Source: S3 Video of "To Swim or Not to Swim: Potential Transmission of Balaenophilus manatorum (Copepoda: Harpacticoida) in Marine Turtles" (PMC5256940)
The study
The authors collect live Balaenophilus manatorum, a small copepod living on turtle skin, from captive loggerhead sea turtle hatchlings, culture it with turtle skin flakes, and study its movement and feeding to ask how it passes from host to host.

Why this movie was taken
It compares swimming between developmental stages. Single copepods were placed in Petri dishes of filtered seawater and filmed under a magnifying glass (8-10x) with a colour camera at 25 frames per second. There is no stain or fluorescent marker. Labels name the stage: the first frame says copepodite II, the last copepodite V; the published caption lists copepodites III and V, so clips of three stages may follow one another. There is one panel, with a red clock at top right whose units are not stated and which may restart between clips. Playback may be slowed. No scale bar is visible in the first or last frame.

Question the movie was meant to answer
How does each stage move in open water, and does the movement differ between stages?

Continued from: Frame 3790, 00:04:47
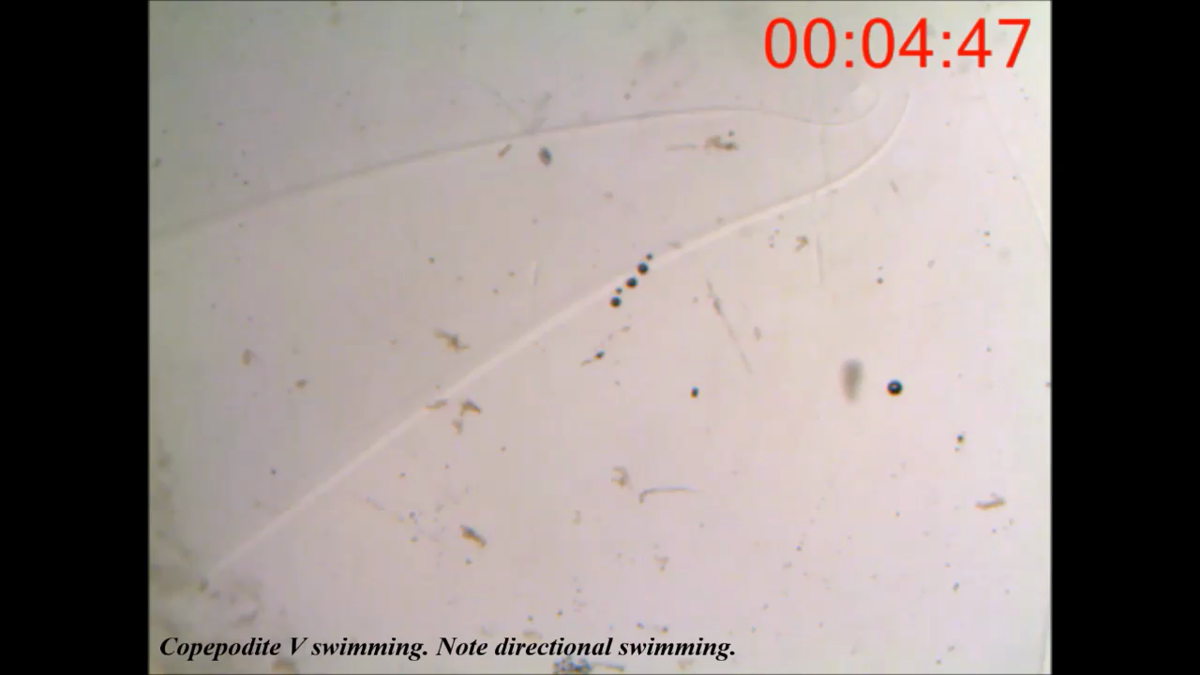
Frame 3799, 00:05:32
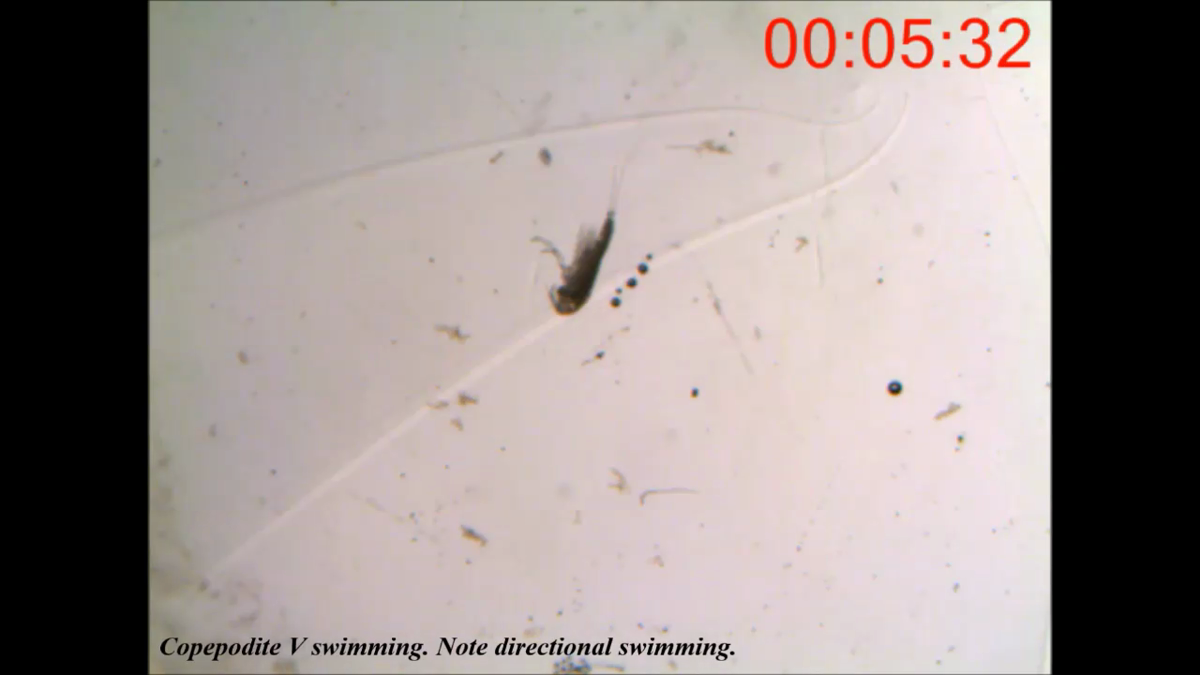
A copepodite V, probably the one that left, is back in view after a 45-unit clock gap and is most likely resting or poised before another launch. It lies side-on with a nearly straight trunk. Fringed limbs are swept back along the presumably ventral flank, and a curved pair of appendages reaches away from the front half of the body. Similar outlines came just before the launches at 1:31 and 4:45, though at 3:28 and 4:19 the limbs were spread to both sides, which may partly be the view from above or below. The raised pair could be the grasping legs, here with nothing to hold; in adults the first legs carry claws on both branches [PMC10383839].

Fine paired setae trail from the tail for about half a body length, and their faint tips may run farther. They could add drag at the rear and steady its heading, though that is a guess.

Bubbles and scratches stay fixed while several loose flecks have moved, which suggests limb wakes, drift or stirring rather than a shifted dish. How the animal returned is unseen, and this bout's course cannot be judged yet.

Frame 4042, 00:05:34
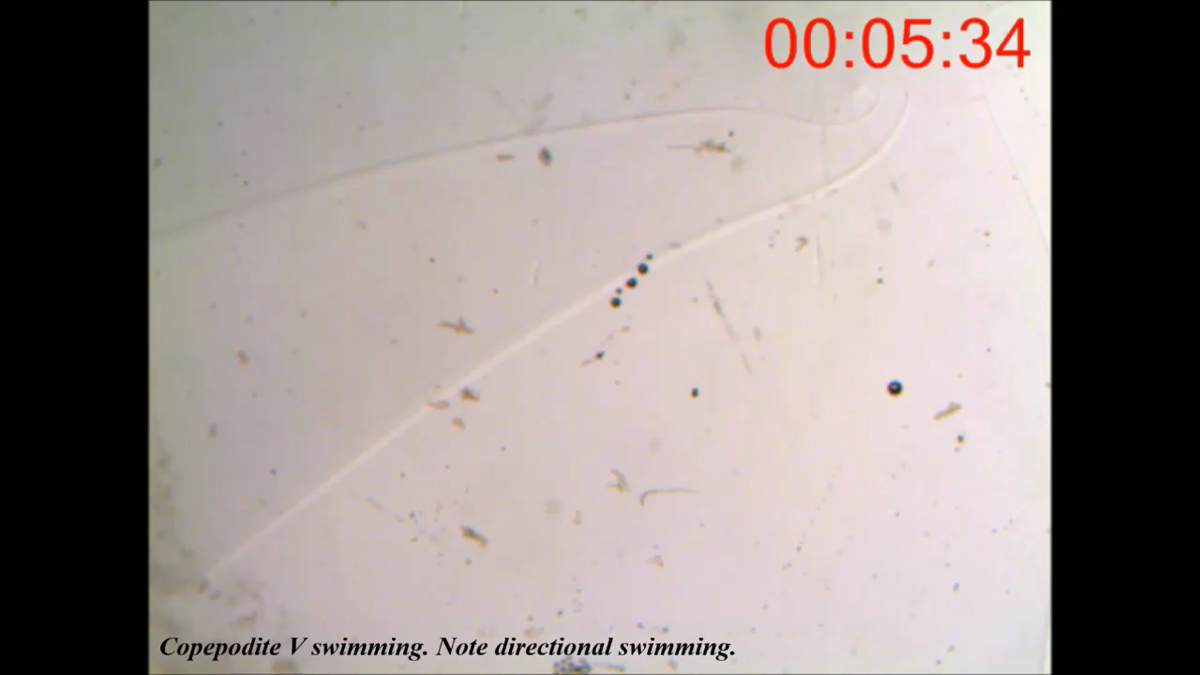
The copepodite V leaves its poised stance, tumbles close to its starting place and then streaks away; two slower replays settle the order. Its limbs blur as it moves headward by nearly half a body length. It then flips back toward its former tail end and hangs there for a moment, first strongly bent and then compact, limbs blurred around it, turning end-on to the viewer. From there it darts about a body length as a pale smear, swings round once more, and leaves on a nearly straight, steeply angled course, smeared over about two body lengths in one view.

Bending then extension again fits trunk muscles pitching and turning the body while the legs drive it. Blur over sharp floor specks suggests fast swimming off the bottom. Two nearby flecks rotate slightly, probably in its wake. The dish stays still and nothing is seen to touch the animal, so a spontaneous launch is plausible.

The sequence matches the earlier take-offs: manoeuvring first, then a fast dash out of the field. The dash is much quicker than anything in stages II and III and does not curl back within view, which fits "directional swimming", but only its first few body lengths can be followed.

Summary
Juvenile *Balaenophilus manatorum* swim in short bouts, probably driven by paired legs, while the trunk bends toward belly and back and the body rolls. The division of thrust between legs and trunk stays unresolved. The stage II copepodite swims figures of eight: at clock 0:34–0:39 and 1:05–1:13 it makes two lobes of opposite turn and ends near its start. A closer view at 2:28–2:36 shows it creeping, probably lifting off the floor, then bending one way and closing a loop the other way. The stage III copepodite (0:43–1:12) pauses, dashes, makes a tight loop and stops. Stage V copepodites (3:28–3:30; a separate clip around 1:31; 4:19–4:22; 4:44–4:47; 5:32–5:34) wait, turn sharply close to the start, then streak out of view within about a clock unit. Slower replays repeat these bouts. Such dashes could let late stages cross short gaps between turtles, but no host or transfer is shown.

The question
The movie answers this largely. All three stages swim without anything to grip, and the pattern differs. Stage II covers ten to thirteen body lengths yet returns to within about one and a half of its start (0:34–0:39, 1:05–1:13), because its turns reverse. Stage III mixes rests, dashes and loops (0:43–1:12): one bout swings left then right, the next turns almost always right, travelling about fifteen body lengths for a gain of about four. Stage V wheels first and then runs fast (1:31, 3:29, 4:22, 4:46, 5:34); at 1:31 the run is nearly straight for about four body lengths, although at 3:29 and 4:22 it still curves. Peak speeds rise from about five to ten to fifteen or thirty body lengths per clock unit. This agrees with the report that copepodites IV and V and adults swim fast and directionally [PMC5457584]. Few animals, differing magnification, and a field only some eight stage V body lengths wide limit the comparison, above all of straightness.

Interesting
First, stage II alternates left and right turns, so its path closes (0:36–0:39, 1:09–1:13, 2:31–2:36). At 2:33 it flips its tail toward its back, tips end-on and reverses. The two lobes are clear; that trunk flexion in opposite directions sets the turn is moderately likely, with rolling as an alternative. Two-camera, high-speed tracking of trunk, legs and path would test it.

Second, a loose fleck moves tailward as stage II passes (2:31–2:33), and flecks shift around stage V launches (4:19–4:22, 5:32–5:34). The limbs probably drive a wake, which might also stir skin flakes or carry scent. The wake is moderately likely, its functions speculative. Particle-image velocimetry with tethered and free animals would separate wake from kicks.

Third, stage V often rests with hind limbs swept back and front appendages held out (1:31, 4:45, 5:32). This may ready it both to launch and to grip with its clawed limbs. The repeated stance is clear, its purpose uncertain. The view shifts slightly at the 1:31 launch but not at 4:21 or 5:33, so escape and spontaneous starts both remain possible. High-speed filming with skin, inert surfaces and controlled water pulses could test gripping and escape.

Instructions for the task :: Check the lines above and copy each one that includes "movement".

Exercise answer ::
The authors collect live Balaenophilus manatorum, a small copepod living on turtle skin, from captive loggerhead sea turtle hatchlings, culture it with turtle skin flakes, and study its movement and feeding to ask how it passes from host to host.
How does each stage move in open water, and does the movement differ between stages?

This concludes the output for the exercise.